All of this takes us to President Trump’s declaration. The administration alleges that there exists a national security threat at the U.S. border that requires the immediate diversion of Department of Defense Funds. According to the Brookings and Cato Institutes, evidence for that national security threat is scant at best, and evidence that the wall would address that threat is practically nonexistent. However, it’s likely those facts will matter little to the Supreme Court. Recall that Korematsu was decided on since disproved evidence and recently in Trump v. Hawaii, the court cited “public safety concerns” as reason to allow travel restrictions on six Muslim majority countries and two others, rejecting an Establishment Clause challenge despite the President’s anti-Muslim campaign rhetoric. The Roberts Court seems poised to offer a lenient interpretation of executive prerogative when it’s placed in terms of public safety and national security.
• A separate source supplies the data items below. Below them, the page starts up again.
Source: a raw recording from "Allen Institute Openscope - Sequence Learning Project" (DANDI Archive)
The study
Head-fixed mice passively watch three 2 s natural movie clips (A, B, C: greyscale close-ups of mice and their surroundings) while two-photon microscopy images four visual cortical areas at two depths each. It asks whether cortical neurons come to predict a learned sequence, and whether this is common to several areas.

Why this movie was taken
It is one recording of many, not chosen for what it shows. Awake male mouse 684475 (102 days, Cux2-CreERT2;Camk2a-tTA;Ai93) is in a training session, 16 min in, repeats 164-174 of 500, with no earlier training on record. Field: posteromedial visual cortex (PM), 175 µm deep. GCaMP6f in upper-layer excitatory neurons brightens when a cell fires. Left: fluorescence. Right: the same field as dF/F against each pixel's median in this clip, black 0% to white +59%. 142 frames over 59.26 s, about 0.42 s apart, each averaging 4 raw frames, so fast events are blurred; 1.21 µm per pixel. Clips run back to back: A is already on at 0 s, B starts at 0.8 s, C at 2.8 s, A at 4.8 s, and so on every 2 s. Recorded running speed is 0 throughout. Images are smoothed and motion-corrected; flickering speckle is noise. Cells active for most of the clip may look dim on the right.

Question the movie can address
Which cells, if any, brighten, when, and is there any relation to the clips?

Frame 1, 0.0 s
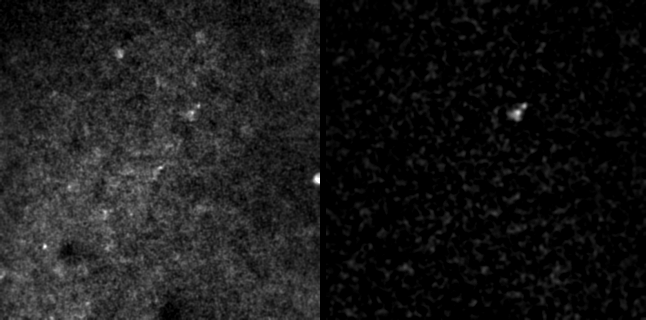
The tissue is layer 2/3 of posteromedial visual cortex, where excitatory pyramidal neurons receive input from primary visual cortex and feedback from other areas. When one of these neurons spikes, calcium enters through voltage-gated channels and binds GCaMP6f, which brightens within tens to hundreds of milliseconds and fades over several hundred more, so the signal is a delayed trace of firing. In other recordings, upper-layer firing is sparse, with each neuron driven by a few image features or by behavioural state. The experiment asks whether repeating A, B, C lets neurons anticipate the next clip. This mouse is in its first recorded training, already past 160 repeats, and is not running.

Now, late in clip A, the population is nearly silent except for one compact source above the centre of the field, well above its own median. It has a soma-like body with a small bright neighbour, probably a proximal dendrite, though a second structure is possible. Its calcium was already raised when the clip opened, so its onset, and any link to A, is unknown. The intense spot at the lateral edge of the field is dark in dF/F, so it is merely at its usual level: a steadily active or indicator-filled cell would look alike. The dark gaps are probably blood vessels.

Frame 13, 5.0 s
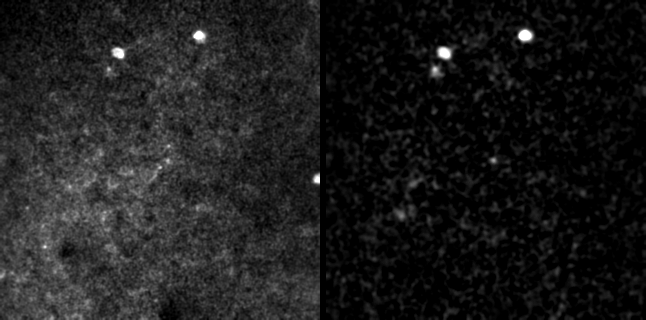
Two layer 2/3 neurons have now fired strongly, one after the other. The first, in the upper field, was a dim resting soma at 3.4 s, saturated by 3.8 s, 1.0 s into clip C, and remains so at 5.0 s. The second, across from it, joined only between 4.6 and 5.0 s, alongside a weaker neighbour that may be another soma or a process. Signals this large probably reflect spike bursts.

The first response began within C. The second may have started late in C, since A has been on for only 0.2 s and GCaMP6f lags firing, but a fast response to A's onset is possible. One cycle cannot separate shared drive from coincidence.

Earlier, puncta and short curved segments on the far side of the field from the second neuron lit together at 2.1 s, 1.3 s into B, and cleared by 2.9 s, probably branches of one neuron firing briefly. A corner source flared from late B into C and faded by 4.2 s; two others, cut off by the field's edges, were bright around 4.2 s. The initially active cell had cleared its calcium by 1.7 s. Activity is sparse and passes between different cells.

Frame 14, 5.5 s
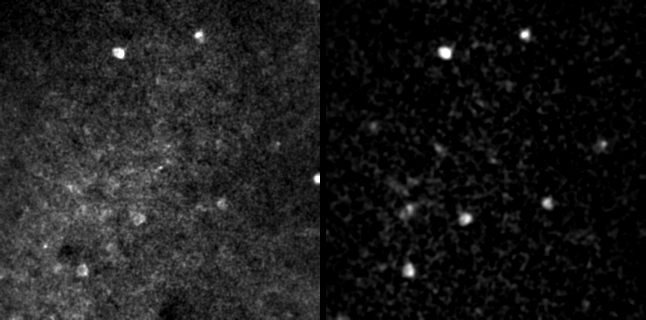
Three layer 2/3 neurons in the lower half of the field have fired within the same frame interval, the most synchronous event so far. At least one shows a ring-like soma, as expected when GCaMP6f stays out of the nucleus, so these are cell bodies rather than passing processes. A weaker source near the lateral edge and a patch beside the leftmost group also rose; that patch was already faintly raised at 5.0 s.

Clip A is now 0.7 s old, so a shared visual response to its opening is plausible given GCaMP6f's lag. A brief arousal change or coincidence could do the same without running. Recurrence after the next A, at 10.8 s, would help separate these.

The neuron that fired during C is dimming, probably as calcium is cleared after its firing slowed. The second remains intense while its weaker neighbour has faded, which fits a separate cell, or a thin process clearing calcium faster than the soma.

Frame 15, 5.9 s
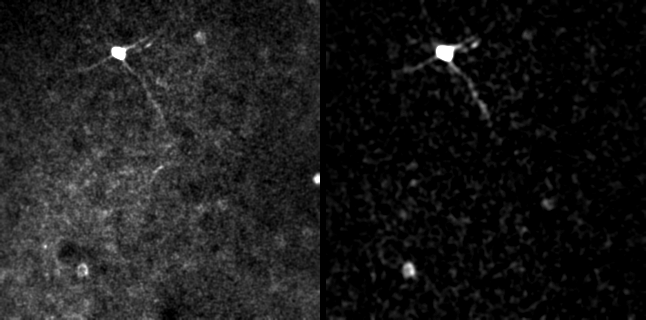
The second upper neuron has intensified sharply, and calcium signal now lights several of its processes, including one about 100 µm long. They have become visible rather than grown. Another burst probably sent action potentials back into its dendrites, opening calcium channels there, although a thin branch could be axon. None of the lit branches runs through the place where its weaker neighbour glowed at 5.0 s, so that neighbour is more likely a separate cell.

The synchronous event in the lower field was brief. One of its three neurons has returned to background, another is barely above it, and only the third, by the vessel, stays bright with a clear ring. The lateral source and the neuron that fired during C have also nearly faded, as GCaMP6f would after firing slowed. A small shift in depth could contribute, because the vessel's outline changed too.

Clip A is now 1.1 s old. Activity has diverged between cells, so any shared drive was short, and its link to A remains untested.

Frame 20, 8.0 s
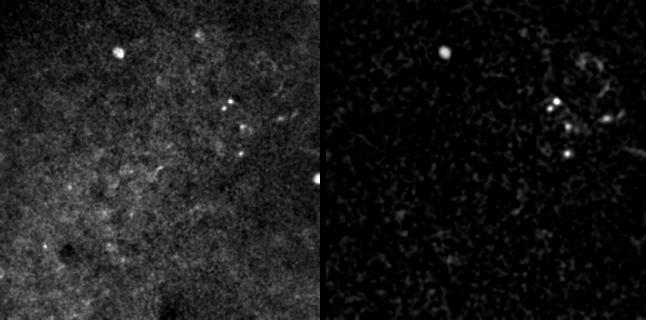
The group of small structures on the far side of the field from the strongly active neuron has taken up calcium again, one cycle after it first lit, all between 7.6 and 8.0 s. Four compact puncta, smaller than the active somata, lie near short elongated segments and faint curved ones, in the same places as at 2.1 s. The simplest reading is one neuron, its soma probably outside this plane, firing and lighting several dendrites where they cross it. Axonal boutons, or a few neurons firing together, are also possible. Clip B is 1.2 s old, against 1.3 s last time, so drive by B's content becomes plausible, though two repeats could be chance.

The upper neuron's processes mostly faded by 6.3 s and were gone by 6.7 s, as thin branches clear calcium fast. Its soma stayed intense into B, dimming clearly only at 8.0 s: firing may have continued, or display saturation hid an earlier decline.

The ring-shaped neuron by the vessel brightened again at 6.3 s, late in A, then faded by 7.1 s, so it probably fired again after the synchronous event.

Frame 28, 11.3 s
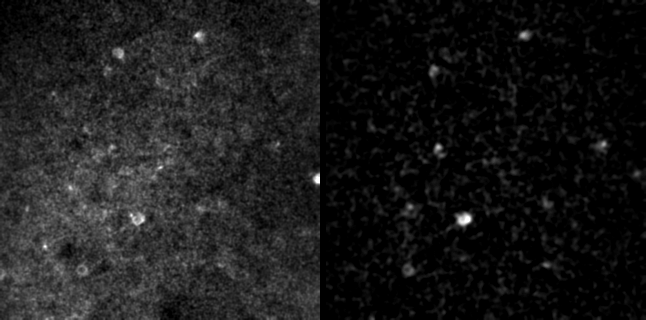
Several neurons have become active together again just after clip A's onset, the recurrence this cycle could test. A is 0.5 s old, and between 10.9 and 11.3 s one lower-field soma brightened strongly, with a ring around its nucleus, while a fainter ring-shaped soma by the small vessel and several weaker sources also rose. The small neighbour of the strongly active upper neuron has lit too, since 10.9 s, while that neuron stays near rest, so the neighbour is a separate cell, again active at A's opening. The similar phase last cycle favours a visual response, though two cycles cannot exclude coincidence or arousal.

The upper soma that fired during the previous C began rising at 10.5 s, before A, was saturated at 10.9 s and is fading. It was at rest at 10.1 s, a phase at which it was already intense last cycle, so its timing near the end of C is loose.

The puncta were gone by 9.2 s, fitting one brief event, and the corner source flared again at the B-to-C boundary. C was otherwise quiet apart from weak sources and a small renewed rise in the strongly active upper neuron at 8.8 s.

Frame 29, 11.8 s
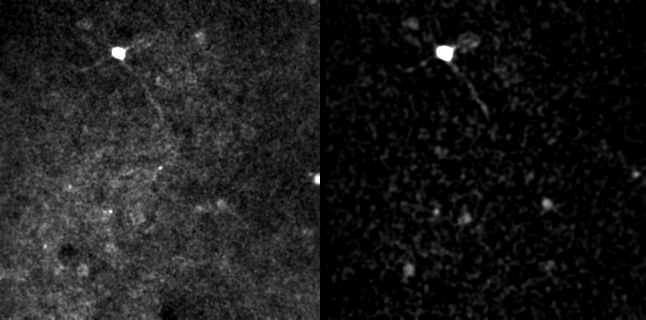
The second upper neuron has fired hard again at almost the same point in clip A. Its soma was near its usual level at 11.3 s and is now saturated, with calcium again filling several processes, including the long one running more than 100 µm toward mid-field. A burst with spikes spreading back into the dendrites remains the likeliest cause. A is 1.0 s old, against 1.1 s when these processes lit last cycle, which makes a response to A's early content more plausible. The match is not exact, however: last cycle the soma was already bright 0.2 s into A, whereas this rise came only after 0.5 s. Two cycles cannot exclude coincidence.

The lower-field soma has fallen to less than half its peak signal, as after a brief burst, and the earlier upper responder has faded. The ring-shaped neuron by the vessel and a lower-field soma on the lateral side have brightened modestly, though a small depth shift could affect such weak signals. As last cycle, the co-active cells quickly diverge.

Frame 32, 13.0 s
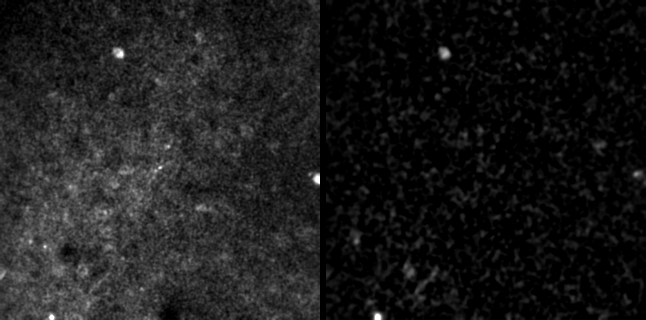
The ring-shaped neuron by the small vessel has fired strongly late in clip A, for the second cycle running. Its calcium was only modestly raised at 11.8 s, saturated the display at 12.2 s around a dark nucleus, and had dropped to about its earlier modest level by 12.6 s, as after a brief burst. A was 1.4 s old at the peak, against 1.5 s when apparently the same cell re-brightened last cycle. This makes a response to later A content more plausible, though two repeats still allow coincidence.

The strongly active upper neuron cleared calcium from its processes by 12.2 s, while its soma stayed intense to 12.6 s and was clearly dimmer at 13.0 s. Last cycle it remained intense well into B, so this firing episode was probably shorter.

A compact source at the field's lower edge is bright only at 13.0 s. B is just 0.2 s old, so late-A or spontaneous firing is likelier than a B response, but tissue shifting across the edge is possible.

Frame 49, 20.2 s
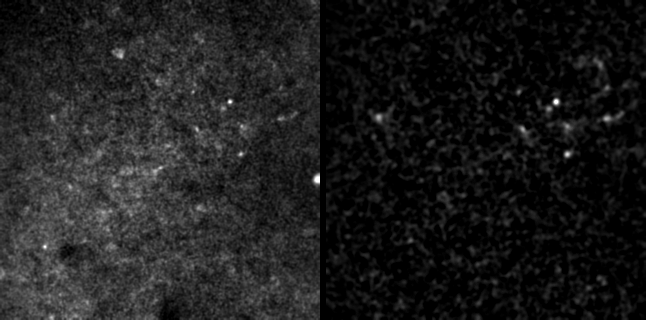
The group of small structures has now taken up calcium in clip B in four cycles out of four. Its puncta, elongated and curved segments light together at 20.2 s, 1.4 s into B; they also lit at 13.9 s, 1.1 s into B, and at 2.1 and 8.0 s at 1.3 and 1.2 s. At 18.9 s they were dark. Drive by B's content is now the better explanation, and the repeated joint lighting favours one neuron's dendrites or axon, though jointly driven cells remain possible. A soma beside them and the corner source were also active again near the end of B, at 14.7 s.

The upper neuron first seen firing in C was saturated at 16.8 s, just as C gave way to A, as in each earlier cycle. Late-C drive and anticipation of A cannot be separated here.

Clip A again recruited its early cells, including the small neighbour at 17.2 s and a lateral lower-field soma at 17.7 s. The ring-shaped neuron by the vessel saturated at 18.1 s, 1.3 s in, its third late-A response. The strongly active upper neuron, however, stayed unraised throughout A and rose only moderately at 19.3 s, in B, so its drive by A is unreliable.

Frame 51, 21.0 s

If the court is ready to accept broad interpretations of executive privilege, then why is Trump’s most recent declaration on contentious legal footing? Unlike the executive actions of Jefferson or Lincoln or past cases like Korematsu, Trump’s recent declaration exists in the legal sphere of Youngstown and may be subject to Jackson’s Congressional test. It remains to be seen how the Roberts Court might rule, but if it embraces Youngstown, assessing Trump’s declaration in relation to congressional approval will be central to the decision. Therefore, how Congress acts in the coming weeks is vital. House Democrats already plan to take up legislation blocking the declaration and several Republican Senators have voiced concern. Both parties staunchly opposed the emergency declaration to begin with, and if both chambers pass legislation blocking the declaration and force a veto, the President will be acting in explicit contradiction to the wishes of the Congress. Such a move would “fluctuate” the powers of the President and in the eyes of the court, he’d be acting out of the “zone of twilight” and at the “lowest ebb of his power.”